Crossing this line is worse than uncivil, and is no joke

In the face of more and more ominous signs that the President of the United States is inciting violence against journalists, what voice among Republicans has been lifted against him?  In any substantive way: none.

Now that Donald Trump has crossed a line by tweeting a cartoon of himself physically bashing a CNN journalist, it is time for some high-ranking Republican to denounce this behavior as WRONG—not merely inappropriate or tasteless or even “loathsome,” as they are euphemistically calling it, but flat-out wrong, and not just morally but in the sense of a threat to the free press and therefore Western democracy (such as it is).

Administration spokespersons are asking why Trump detractors “can’t take a joke.”  Well, it was a joke when posted on Reddit—probably as satire—but not a joke when appropriated by the President himself. Anyone who minimizes it has put himself or herself on the wrong side of an increasingly dangerous line.

Few readers of this blog would disagree with my point of view, but few readers of this blog would not be identified as a biased liberal.  I am guilty as charged, since everything I read or hear about Trump is colored by my preconception of him as a callous and reckless bully. At times I may be “unfair,” but my unfairness pales beside the vicious partisanship engaged in by conservatives without compunction,

But liberal or conservative bias is no longer the point. The point is, to what extent violence or the threat of violence against journalism is being normalized. The dividing line between civility and barbarism is being steadily pushed in the direction of barbarism with barely a peep from Republican lawmakers, not because they fail to see it, but because they are quietly willing to accept it for fear of voter backlash from the easily riled Trump base.
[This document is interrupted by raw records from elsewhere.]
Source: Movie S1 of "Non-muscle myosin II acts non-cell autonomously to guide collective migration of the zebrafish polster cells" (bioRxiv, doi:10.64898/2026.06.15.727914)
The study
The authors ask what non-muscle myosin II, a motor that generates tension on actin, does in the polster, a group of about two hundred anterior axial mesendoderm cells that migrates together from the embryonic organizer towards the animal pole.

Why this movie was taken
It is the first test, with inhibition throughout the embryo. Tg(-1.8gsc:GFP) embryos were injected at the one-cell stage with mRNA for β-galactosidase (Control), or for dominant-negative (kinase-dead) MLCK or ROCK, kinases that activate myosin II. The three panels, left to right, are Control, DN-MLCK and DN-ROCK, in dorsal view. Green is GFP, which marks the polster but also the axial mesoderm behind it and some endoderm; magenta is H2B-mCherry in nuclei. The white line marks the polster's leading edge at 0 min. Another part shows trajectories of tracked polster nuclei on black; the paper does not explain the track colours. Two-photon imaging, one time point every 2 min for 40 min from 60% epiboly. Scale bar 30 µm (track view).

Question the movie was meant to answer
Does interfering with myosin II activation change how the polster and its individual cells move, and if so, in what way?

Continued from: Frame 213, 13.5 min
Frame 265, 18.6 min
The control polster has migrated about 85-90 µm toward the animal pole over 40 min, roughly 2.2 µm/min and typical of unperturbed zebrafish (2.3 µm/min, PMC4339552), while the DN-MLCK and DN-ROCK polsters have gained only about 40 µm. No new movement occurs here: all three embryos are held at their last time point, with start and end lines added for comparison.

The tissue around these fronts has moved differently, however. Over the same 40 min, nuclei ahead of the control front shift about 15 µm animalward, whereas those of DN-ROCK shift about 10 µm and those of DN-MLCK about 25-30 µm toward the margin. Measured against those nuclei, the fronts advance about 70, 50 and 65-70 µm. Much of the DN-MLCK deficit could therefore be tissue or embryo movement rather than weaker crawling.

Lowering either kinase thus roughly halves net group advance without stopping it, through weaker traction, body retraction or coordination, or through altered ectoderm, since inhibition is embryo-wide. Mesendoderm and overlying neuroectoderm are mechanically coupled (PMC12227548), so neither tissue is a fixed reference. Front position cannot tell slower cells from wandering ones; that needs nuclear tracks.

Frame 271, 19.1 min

Focus on Trump’s personality is mistaken: normalization of violent hostility is the issue

Conservatives scoff at the idea that Trump’s antics represent a direct threat to our institutions by Trump himself. And they’re right. They know that Trump does not understand how to use the levers of power enough to rise to the level of dictatorship imposed by such thugs as Vladimir Putin. They count on the fact that James Mattis or H R McMaster will rein in the President if he goes totally, violently manic. They are correct on the first count, and, sane people will hope, on the second.  They are correct in that, for the present, checks and balances will insure Donald Trump and his cabal in the White House cannot trample on the Constitution. But their political timidity allows the creep toward despotism to continue yard by inexorable yard.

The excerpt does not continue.